▸ Your objective
Down to the last line below, repeat the entries word for word and drop the pictures.

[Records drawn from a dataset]
───
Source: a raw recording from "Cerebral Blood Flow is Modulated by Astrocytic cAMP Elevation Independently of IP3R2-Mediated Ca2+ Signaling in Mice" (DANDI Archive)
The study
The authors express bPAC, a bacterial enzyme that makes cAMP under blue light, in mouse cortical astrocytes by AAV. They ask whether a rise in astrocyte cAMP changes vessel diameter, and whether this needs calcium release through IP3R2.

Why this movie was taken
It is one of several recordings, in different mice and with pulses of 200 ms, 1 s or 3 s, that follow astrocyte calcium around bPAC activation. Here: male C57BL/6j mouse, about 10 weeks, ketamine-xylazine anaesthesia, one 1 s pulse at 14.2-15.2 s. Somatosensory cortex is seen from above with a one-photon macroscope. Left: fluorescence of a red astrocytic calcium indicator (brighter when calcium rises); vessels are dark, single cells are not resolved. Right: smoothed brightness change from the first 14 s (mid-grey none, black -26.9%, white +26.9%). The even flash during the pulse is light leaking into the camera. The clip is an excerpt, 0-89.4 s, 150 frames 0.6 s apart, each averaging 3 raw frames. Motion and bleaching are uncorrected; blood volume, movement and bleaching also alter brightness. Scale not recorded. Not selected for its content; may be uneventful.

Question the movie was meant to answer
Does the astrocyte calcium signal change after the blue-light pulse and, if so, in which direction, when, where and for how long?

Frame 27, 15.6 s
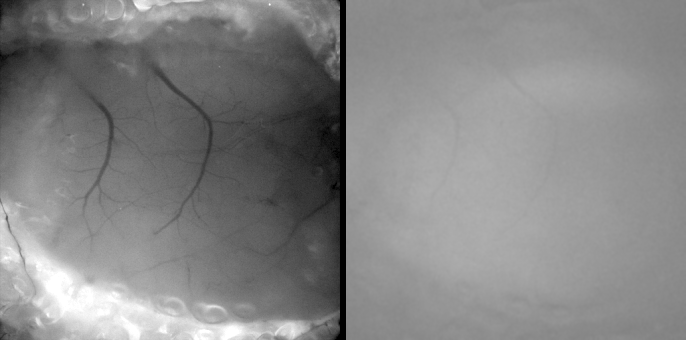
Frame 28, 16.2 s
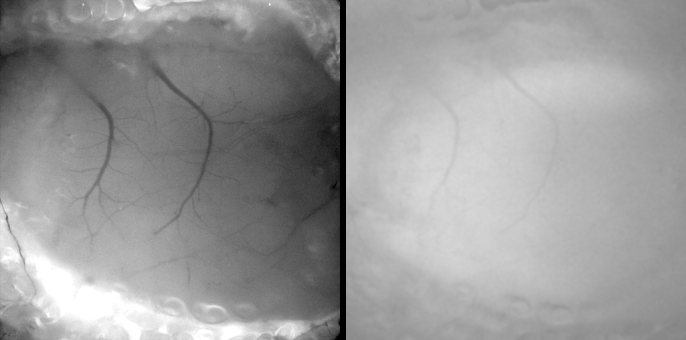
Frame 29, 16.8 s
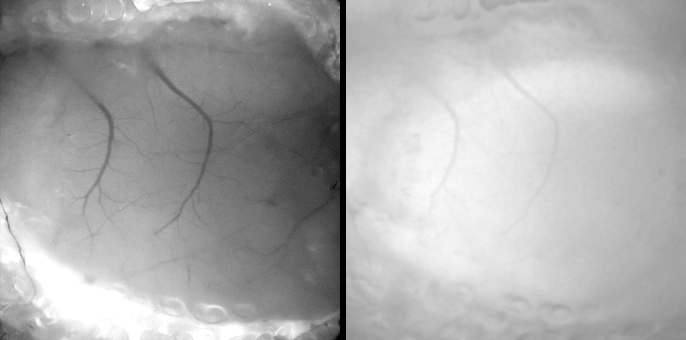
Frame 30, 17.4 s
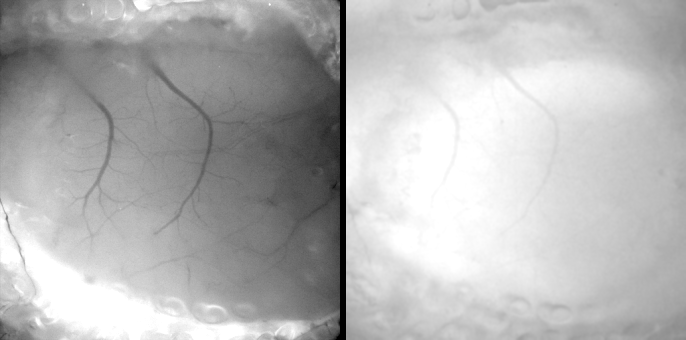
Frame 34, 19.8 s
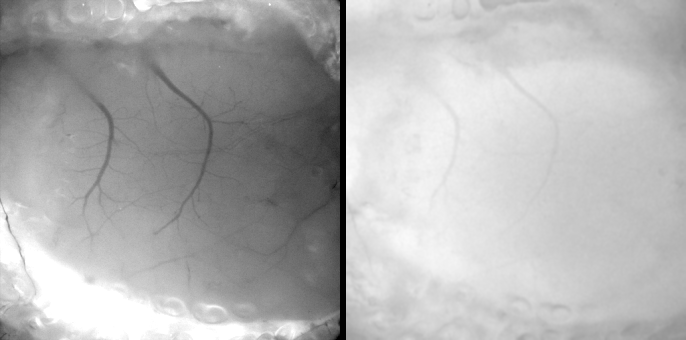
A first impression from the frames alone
Astrocyte calcium grows in the dark, peaks about 3 s after the pulse and ends early relative to the expected cAMP lifetime. The frames show the signal growing after the light is off (15.6 to 17.4 s) and peaking near 18 s. It halves within about 4 s of the peak and falls roughly exponentially with no plateau. In neurons, cAMP made by bPAC takes about 10 s to halve (PMC8522238). If astrocyte cAMP lasts similarly, calcium adapts to cAMP rather than following it. Possible causes are IP3R2 desensitisation, store depletion, or a target that senses the rate of cAMP change. Astrocyte phosphodiesterases could instead clear cAMP faster than neurons do, which would remove the mismatch. cAMP is not measured here.

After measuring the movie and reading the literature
Astrocyte calcium rises briefly after blue light
In all six recordings, from three mice by vessel pattern, the red astrocyte calcium signal fell to half within 2.8-5.0 s of its peak after a blue flash, but a weak remainder often lasted tens of seconds, and because cAMP was not measured nothing here shows that calcium ends before cAMP does.

What cannot be tested comes first. cAMP was not recorded, and no bPAC-free or IP3R2-deficient mouse and no paired pulses were available. The cause of the signal and the proposed adaptation are therefore inference.

What is seen: after a 1 s blue flash the astrocyte calcium signal across this cortex is only 31% of its peak in the first dark frame, climbs to 23% by 3.1 s after the light, and halves 4.2 s later. Noise is 0.14%, sampled shift at most 0.12 px. The signal is largest around the smaller trunk (28%) and weaker on the right (16%), with half-decays of 3.75-4.33 s in five regions.

The early fall is found in 6 of 6 recordings from three animals, 2.8-5.0 s. Large growth after a timed light-off is found in 3 of 6, all from this one animal. In a second animal 88% of the peak is reached by the first dark frame; in the third it depends on an assumed pulse time in one recording and is not seen in the other. The lack of a plateau does not generalise: two phases are clear in 3 of 6 recordings (two animals), with 17-36% of the peak left after 10 s. Even here 11% remains at +20 s after slope correction, and centre minus surround keeps a flat 12-15%.

The claim that calcium ends early rests on a 10 s half-time of a channel current in cultured neurons. If astrocyte cAMP did last that long, calcium following its square would halve in 5.0 s without adaptation. That simple curve does not fit everything: the best power runs from 0.79 to 2.23 and 3-8% of the peak is unexplained at +20 s in all six. Partial adaptation, fast cAMP clearance or a mixed population could each give the rest. In cortical astrocytes under noradrenaline, calcium subsides while cAMP persists (PMC6981284), the nearest paper opened, but through separate receptors.

R-GECO1 photoswitching decays in 0.56-1.01 s and, averaged into 0.6 s frames, would fall from the first dark frame, so it does not make this transient. It is less firmly excluded in the animal with little dark growth. Blood volume and bleaching may shape the late dip. Frame averaging blurs timing by about 0.6 s; the short baseline makes the tail size uncertain; one-photon summing hides single cells.

The source paper could not be opened. Its record names calcium imaging around bPAC activation, so the transient is very probably its own result. What remains is a question, not a finding: does astrocyte calcium adapt to cAMP?

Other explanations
1. Adaptation (IP3R2 desensitisation, store depletion, rate sensing) while cAMP persists: about 0.3. For: fast phase plus low tail in 3 of 6 recordings is also what partial adaptation would look like; and in cortical astrocytes under long noradrenergic stimulation calcium peaked at 11.3 s and was back at base after 70 s while cAMP stayed up (PMC6981284). But there calcium and cAMP come from different receptors. Against: nothing here requires it.
2. Fast phosphodiesterase clearance with calcium following cAMP: not separable, part of the 0.5 above.
3. Blue-light photoswitching of the unnamed red indicator: as main cause, below 0.05 in this subject, about 0.1 in rec_16130049, where 88% of the peak is reached by the first dark frame. R-GECO1 switching decays with constants of 0.56-1.01 s (PMC3586699); averaged to 0.6 s frames it must fall from the first dark frame on (simulation), whereas the signal triples here. Even rec_16130049 decays more slowly (fast constant 2.2 s). jRGECO1a photoswitches, jRCaMP1a does not (PMC4846379).
4. Blood volume trimming the decay: about 0.2 as contributor. Late dips of -1 to -6% fit dilation or bleaching. Trunks did not clearly widen, but are only 4-5 px wide, may be veins, and capillaries are unmeasured.
5. Arousal by the light: about 0.05. Awake control mice showed LED-evoked dilation (PMC10487464); these are anaesthetised.
6. Movement, focus or bleaching making the transient: excluded on size and timing.

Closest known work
Nearest opened: PMC6981284 (passages). Same: mouse cortical astrocytes, calcium transient, cAMP slow and lasting. Different: noradrenaline drives each through its own receptor; calcium is not driven by cAMP.
PMC8522238 (opened; passages): source of the 10 s; bPAC in neurons, channel current, 50 ms pulse; no astrocytes or calcium.
PMC10487464 (opened; passages): light-driven Gq receptor in astrocytes, strong endfoot calcium rise after a 1 s LED; Gq not cAMP.
PMC8019746 (opened; mainly Methods): 1 s Optoalpha1AR activation with RCaMP, repeatability at 3 and 9 min; Gq not cAMP.
PMC5544736 (opened; passages): bPAC with red cAMP sensor in HeLa cells, duration follows light; drugs in astrocytes.
PMC12554215 (opened; passages): red-light cyclase in cortical astrocytes, potentiation kept in IP3R2-deficient mice, hemodynamic increases; no astrocyte calcium trace in the passages read.
PMC3586699 and PMC4846379 (opened; passages): photoswitching of red indicators.
PMC5471599 (not opened, abstract): cAMP and PKA sensitise IP3 receptors.
Left as new: at most the unproved question whether the fast phase and the tail reflect adaptation to cAMP.

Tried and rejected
Right-panel means set aside for clipping. First script failed on a missing module. My earlier count of three other mice was wrong: two of those recordings share one vessel pattern, so two other animals. A single power-law readout of a 10 s cAMP decay was tried and does not fit the tails. Saturating Hill readouts with K 0.2-0.5 of peak cAMP give half-decays of 10-24 s and would not fit; K at 1-2 times the peak gives 5.3-8.0 s, still slower than the 4.2 s seen. A light-dose ordering was dropped. The 3 s movie's peak is unusable because of leak. Late dips not assigned to calcium.
Processing: averaging three raw 0.2 s frames blurs timing by up to about 0.6 s and can mix leak into the 15.0 s frame, but cannot make a 3 s dark rise or a 4 s decay. The 89 s excerpt limits the baseline to 14 s, so slope correction, and with it the size of the tail, is uncertain. One-photon depth summing and scatter mix cells and layers: a fast tissue average need not be a fast single cell, and the halo outside the window peaks later. Contrast, gamma and 8-bit steps were undone or are small; bright skull pixels that clip were left out.
───
▸ Response box
Source: a raw recording from "Cerebral Blood Flow is Modulated by Astrocytic cAMP Elevation Independently of IP3R2-Mediated Ca2+ Signaling in Mice" (DANDI Archive)
The study
The authors express bPAC, a bacterial enzyme that makes cAMP under blue light, in mouse cortical astrocytes by AAV. They ask whether a rise in astrocyte cAMP changes vessel diameter, and whether this needs calcium release through IP3R2.

Why this movie was taken
It is one of several recordings, in different mice and with pulses of 200 ms, 1 s or 3 s, that follow astrocyte calcium around bPAC activation. Here: male C57BL/6j mouse, about 10 weeks, ketamine-xylazine anaesthesia, one 1 s pulse at 14.2-15.2 s. Somatosensory cortex is seen from above with a one-photon macroscope. Left: fluorescence of a red astrocytic calcium indicator (brighter when calcium rises); vessels are dark, single cells are not resolved. Right: smoothed brightness change from the first 14 s (mid-grey none, black -26.9%, white +26.9%). The even flash during the pulse is light leaking into the camera. The clip is an excerpt, 0-89.4 s, 150 frames 0.6 s apart, each averaging 3 raw frames. Motion and bleaching are uncorrected; blood volume, movement and bleaching also alter brightness. Scale not recorded. Not selected for its content; may be uneventful.

Question the movie was meant to answer
Does the astrocyte calcium signal change after the blue-light pulse and, if so, in which direction, when, where and for how long?

Frame 27, 15.6 s
Frame 28, 16.2 s
Frame 29, 16.8 s
Frame 30, 17.4 s
Frame 34, 19.8 s
A first impression from the frames alone
Astrocyte calcium grows in the dark, peaks about 3 s after the pulse and ends early relative to the expected cAMP lifetime. The frames show the signal growing after the light is off (15.6 to 17.4 s) and peaking near 18 s. It halves within about 4 s of the peak and falls roughly exponentially with no plateau. In neurons, cAMP made by bPAC takes about 10 s to halve (PMC8522238). If astrocyte cAMP lasts similarly, calcium adapts to cAMP rather than following it. Possible causes are IP3R2 desensitisation, store depletion, or a target that senses the rate of cAMP change. Astrocyte phosphodiesterases could instead clear cAMP faster than neurons do, which would remove the mismatch. cAMP is not measured here.

After measuring the movie and reading the literature
Astrocyte calcium rises briefly after blue light
In all six recordings, from three mice by vessel pattern, the red astrocyte calcium signal fell to half within 2.8-5.0 s of its peak after a blue flash, but a weak remainder often lasted tens of seconds, and because cAMP was not measured nothing here shows that calcium ends before cAMP does.

What cannot be tested comes first. cAMP was not recorded, and no bPAC-free or IP3R2-deficient mouse and no paired pulses were available. The cause of the signal and the proposed adaptation are therefore inference.

What is seen: after a 1 s blue flash the astrocyte calcium signal across this cortex is only 31% of its peak in the first dark frame, climbs to 23% by 3.1 s after the light, and halves 4.2 s later. Noise is 0.14%, sampled shift at most 0.12 px. The signal is largest around the smaller trunk (28%) and weaker on the right (16%), with half-decays of 3.75-4.33 s in five regions.

The early fall is found in 6 of 6 recordings from three animals, 2.8-5.0 s. Large growth after a timed light-off is found in 3 of 6, all from this one animal. In a second animal 88% of the peak is reached by the first dark frame; in the third it depends on an assumed pulse time in one recording and is not seen in the other. The lack of a plateau does not generalise: two phases are clear in 3 of 6 recordings (two animals), with 17-36% of the peak left after 10 s. Even here 11% remains at +20 s after slope correction, and centre minus surround keeps a flat 12-15%.

The claim that calcium ends early rests on a 10 s half-time of a channel current in cultured neurons. If astrocyte cAMP did last that long, calcium following its square would halve in 5.0 s without adaptation. That simple curve does not fit everything: the best power runs from 0.79 to 2.23 and 3-8% of the peak is unexplained at +20 s in all six. Partial adaptation, fast cAMP clearance or a mixed population could each give the rest. In cortical astrocytes under noradrenaline, calcium subsides while cAMP persists (PMC6981284), the nearest paper opened, but through separate receptors.

R-GECO1 photoswitching decays in 0.56-1.01 s and, averaged into 0.6 s frames, would fall from the first dark frame, so it does not make this transient. It is less firmly excluded in the animal with little dark growth. Blood volume and bleaching may shape the late dip. Frame averaging blurs timing by about 0.6 s; the short baseline makes the tail size uncertain; one-photon summing hides single cells.

The source paper could not be opened. Its record names calcium imaging around bPAC activation, so the transient is very probably its own result. What remains is a question, not a finding: does astrocyte calcium adapt to cAMP?

Other explanations
1. Adaptation (IP3R2 desensitisation, store depletion, rate sensing) while cAMP persists: about 0.3. For: fast phase plus low tail in 3 of 6 recordings is also what partial adaptation would look like; and in cortical astrocytes under long noradrenergic stimulation calcium peaked at 11.3 s and was back at base after 70 s while cAMP stayed up (PMC6981284). But there calcium and cAMP come from different receptors. Against: nothing here requires it.
2. Fast phosphodiesterase clearance with calcium following cAMP: not separable, part of the 0.5 above.
3. Blue-light photoswitching of the unnamed red indicator: as main cause, below 0.05 in this subject, about 0.1 in rec_16130049, where 88% of the peak is reached by the first dark frame. R-GECO1 switching decays with constants of 0.56-1.01 s (PMC3586699); averaged to 0.6 s frames it must fall from the first dark frame on (simulation), whereas the signal triples here. Even rec_16130049 decays more slowly (fast constant 2.2 s). jRGECO1a photoswitches, jRCaMP1a does not (PMC4846379).
4. Blood volume trimming the decay: about 0.2 as contributor. Late dips of -1 to -6% fit dilation or bleaching. Trunks did not clearly widen, but are only 4-5 px wide, may be veins, and capillaries are unmeasured.
5. Arousal by the light: about 0.05. Awake control mice showed LED-evoked dilation (PMC10487464); these are anaesthetised.
6. Movement, focus or bleaching making the transient: excluded on size and timing.

Closest known work
Nearest opened: PMC6981284 (passages). Same: mouse cortical astrocytes, calcium transient, cAMP slow and lasting. Different: noradrenaline drives each through its own receptor; calcium is not driven by cAMP.
PMC8522238 (opened; passages): source of the 10 s; bPAC in neurons, channel current, 50 ms pulse; no astrocytes or calcium.
PMC10487464 (opened; passages): light-driven Gq receptor in astrocytes, strong endfoot calcium rise after a 1 s LED; Gq not cAMP.
PMC8019746 (opened; mainly Methods): 1 s Optoalpha1AR activation with RCaMP, repeatability at 3 and 9 min; Gq not cAMP.
PMC5544736 (opened; passages): bPAC with red cAMP sensor in HeLa cells, duration follows light; drugs in astrocytes.
PMC12554215 (opened; passages): red-light cyclase in cortical astrocytes, potentiation kept in IP3R2-deficient mice, hemodynamic increases; no astrocyte calcium trace in the passages read.
PMC3586699 and PMC4846379 (opened; passages): photoswitching of red indicators.
PMC5471599 (not opened, abstract): cAMP and PKA sensitise IP3 receptors.
Left as new: at most the unproved question whether the fast phase and the tail reflect adaptation to cAMP.

Tried and rejected
Right-panel means set aside for clipping. First script failed on a missing module. My earlier count of three other mice was wrong: two of those recordings share one vessel pattern, so two other animals. A single power-law readout of a 10 s cAMP decay was tried and does not fit the tails. Saturating Hill readouts with K 0.2-0.5 of peak cAMP give half-decays of 10-24 s and would not fit; K at 1-2 times the peak gives 5.3-8.0 s, still slower than the 4.2 s seen. A light-dose ordering was dropped. The 3 s movie's peak is unusable because of leak. Late dips not assigned to calcium.
Processing: averaging three raw 0.2 s frames blurs timing by up to about 0.6 s and can mix leak into the 15.0 s frame, but cannot make a 3 s dark rise or a 4 s decay. The 89 s excerpt limits the baseline to 14 s, so slope correction, and with it the size of the tail, is uncertain. One-photon depth summing and scatter mix cells and layers: a fast tissue average need not be a fast single cell, and the halo outside the window peaks later. Contrast, gamma and 8-bit steps were undone or are small; bright skull pixels that clip were left out.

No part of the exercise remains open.